Noise Level Meter helps users checking headset microphones, laptop mics, USB mics, and audio input quality. It focuses on input permission, volume and peaks, noise floor, frequency and channel behavior and runs directly in the browser.

What this page checks

  • input permission
  • volume and peaks
  • noise floor
  • frequency and channel behavior
  • Noise Level Meter result interpretation

How to use Noise Level Meter

  1. Open Noise Level Meter on the same browser and device you want to diagnose.
  2. Microphone pages require browser microphone permission and analyze the signal locally.
  3. Run the visible microphone test controls and watch the live result area update before judging the hardware.
  4. Repeat the test once or twice, then compare related InputLab tools if the microphone behavior looks inconsistent.

How to read the result

Noise Level Meter is most useful when you read the result as a practical browser diagnostic. Input gain, noise suppression, selected device, browser processing, and room noise affect the signal. A repeated pattern across multiple runs is more meaningful than one isolated spike, missed event, or visual artifact.

Privacy and permissions

Microphone pages require browser microphone permission and analyze the signal locally. Tests are designed to run locally in the browser, with permissions controlled by the browser.

Noise Level Meter FAQ

What does Noise Level Meter check?

Estimate microphone noise floor and room noise level in dBFS. It is designed for users checking headset microphones, laptop mics, USB mics, and audio input quality.

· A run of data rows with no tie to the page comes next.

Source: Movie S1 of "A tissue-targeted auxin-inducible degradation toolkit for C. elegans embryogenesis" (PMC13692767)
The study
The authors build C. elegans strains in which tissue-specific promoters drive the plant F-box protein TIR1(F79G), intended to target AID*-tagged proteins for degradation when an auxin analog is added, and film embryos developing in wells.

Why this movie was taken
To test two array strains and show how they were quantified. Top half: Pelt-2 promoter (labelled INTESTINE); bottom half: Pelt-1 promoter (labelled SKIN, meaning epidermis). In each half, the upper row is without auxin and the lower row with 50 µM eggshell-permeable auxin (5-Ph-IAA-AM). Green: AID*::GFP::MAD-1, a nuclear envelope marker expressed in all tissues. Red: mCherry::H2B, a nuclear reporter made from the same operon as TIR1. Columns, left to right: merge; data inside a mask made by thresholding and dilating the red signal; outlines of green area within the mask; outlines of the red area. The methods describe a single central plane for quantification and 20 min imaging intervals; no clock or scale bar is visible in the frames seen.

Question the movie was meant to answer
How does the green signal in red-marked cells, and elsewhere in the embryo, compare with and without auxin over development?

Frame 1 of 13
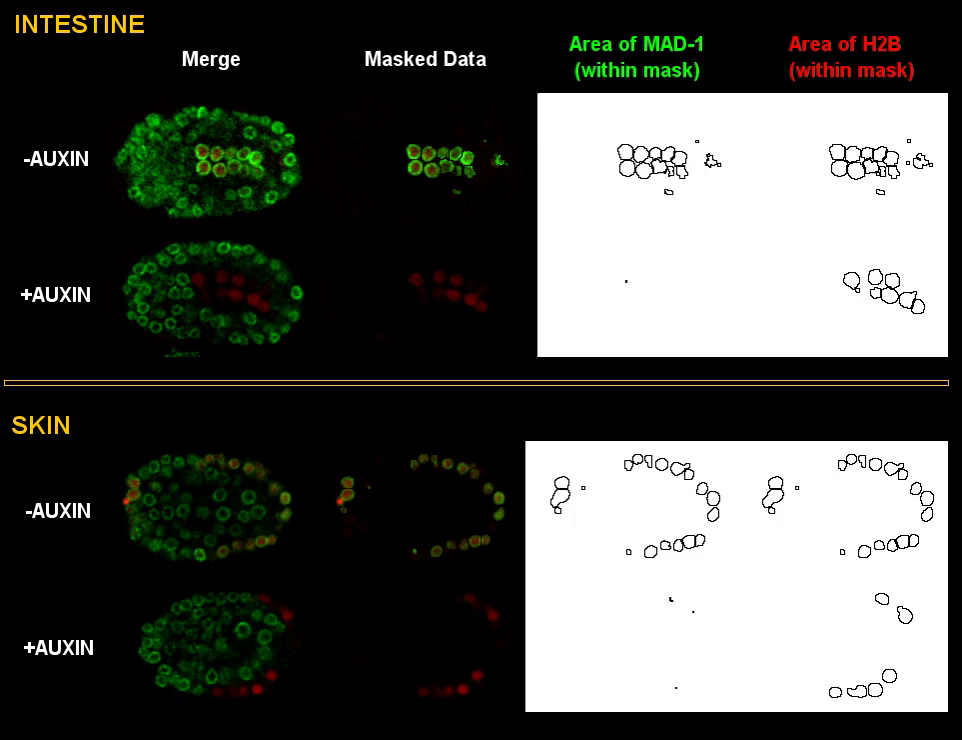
Each embryo carries MAD-1 fused to a degron and GFP. MAD-1 is a spindle checkpoint protein that sits at the nuclear envelope between divisions, so nearly every interphase nucleus wears a GFP ring. TIR1(F79G) is a plant F-box protein that joins the worm's own SCF ubiquitin ligase. The auxin analog bridges TIR1 to the degron, and the proteasome then destroys the tagged protein. TIR1 is made only where elt-2 (gut) or elt-1 (epidermis) promoters fire, and mCherry::H2B from the same operon reports those cells. The experiment asks whether MAD-1 disappears there and nowhere else.

The embryos are rounded and unelongated. Without auxin, gut precursors lie in two central rows, each H2B-marked nucleus still ringed by MAD-1, and H2B-marked epidermal nuclei at the embryo's surface also keep their rings. So making TIR1 does not by itself clear MAD-1. With auxin, marked gut and epidermal nuclei have essentially no detectable MAD-1, leaving only specks within the mask, while unmarked neighbours keep clear rings. Degradation therefore appears confined to TIR1-expressing cells and was already under way before filming, so its onset is not captured. The auxin-treated epidermis shows fewer marked nuclei in this plane, possibly from differences in stage, orientation or array expression.

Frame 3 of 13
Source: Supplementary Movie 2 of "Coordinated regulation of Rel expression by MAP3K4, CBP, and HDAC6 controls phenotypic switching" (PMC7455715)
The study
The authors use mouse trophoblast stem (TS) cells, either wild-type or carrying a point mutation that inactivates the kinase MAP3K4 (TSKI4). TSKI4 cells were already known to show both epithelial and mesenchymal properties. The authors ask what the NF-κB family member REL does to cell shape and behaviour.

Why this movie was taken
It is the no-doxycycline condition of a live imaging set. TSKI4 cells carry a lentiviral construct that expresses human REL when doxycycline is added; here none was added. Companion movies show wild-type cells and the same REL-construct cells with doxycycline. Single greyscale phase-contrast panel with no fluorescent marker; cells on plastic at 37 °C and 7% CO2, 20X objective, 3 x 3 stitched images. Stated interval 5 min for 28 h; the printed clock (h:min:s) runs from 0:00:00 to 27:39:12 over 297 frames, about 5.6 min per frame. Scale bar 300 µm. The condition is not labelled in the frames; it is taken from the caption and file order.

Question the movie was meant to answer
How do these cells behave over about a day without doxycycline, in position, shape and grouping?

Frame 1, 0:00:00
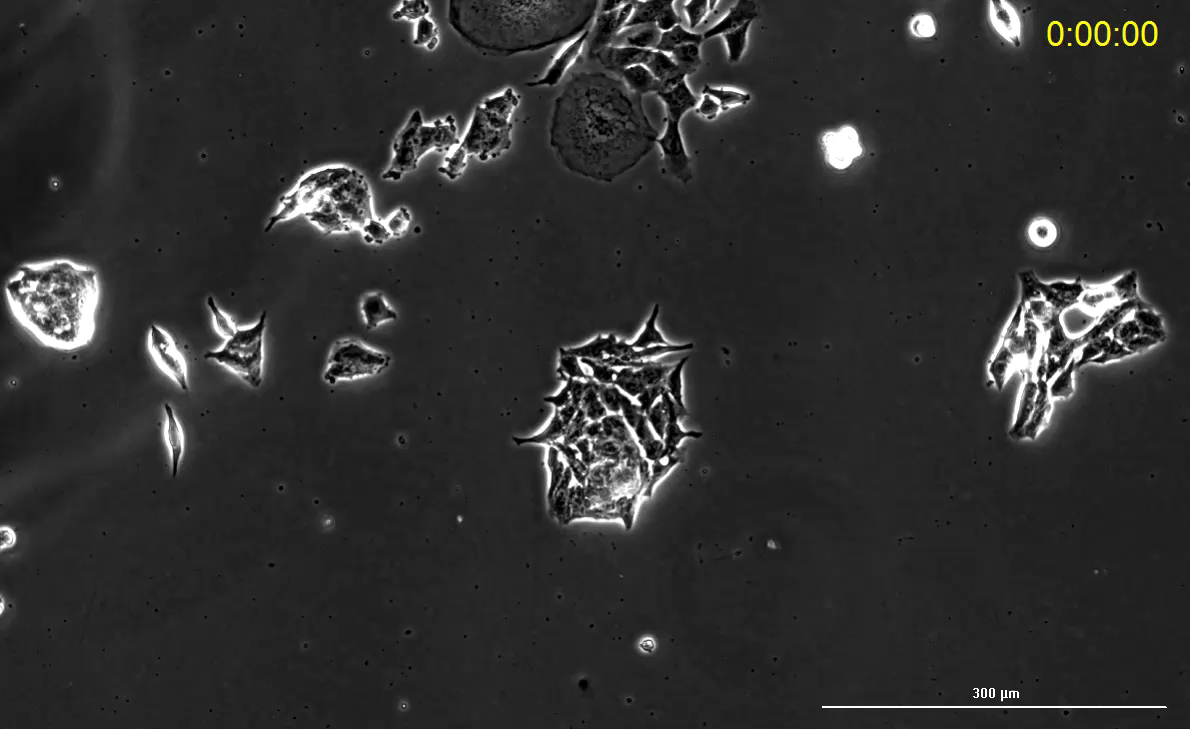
Trophoblast stem cells are the self-renewing precursors of the placenta's trophoblast lineages. In culture they typically form tight epithelial colonies held together by E-cadherin junctions, and they loosen those contacts and become motile as they move toward invasive fates. TSKI4 cells, which lack MAP3K4 kinase activity, sit between these states. Without doxycycline the REL construct should stay essentially off, so this movie records their baseline: whether cells stay grouped, wander, or change shape before REL is forced on.

The population is already mixed. In the central colony, neighbours remain packed together while edge cells extend pointed protrusions outward, so cohesion and mesenchymal-like shape coexist in one group. The colony near the left edge is more epithelial, with a smooth outline and a bright phase halo suggesting a thick, compact mound. Beside it, isolated spindle-shaped cells and a small angular cluster have few or no neighbours, while the right-hand group is looser, with gaps between elongated cells. The two very large, flat, granular cells at the top, one about 90 µm across, are probably differentiated trophoblast giant cells. Bright round cells could be dividing, dying or poorly attached. A single frame cannot show whether the spindle cells left a colony or are actually migrating.

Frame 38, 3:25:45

Is Noise Level Meter accurate?

Input gain, noise suppression, selected device, browser processing, and room noise affect the signal.

Do I need to install anything for Noise Level Meter?

No. Microphone pages require browser microphone permission and analyze the signal locally.

Are results uploaded to a server?

The microphone signal is analyzed locally in the browser. InputLab does not need to upload your audio stream.

What should I try if the result looks wrong?

Check browser focus, device selection, operating-system settings, and then run related microphone tools to separate a device problem from a browser or permission issue.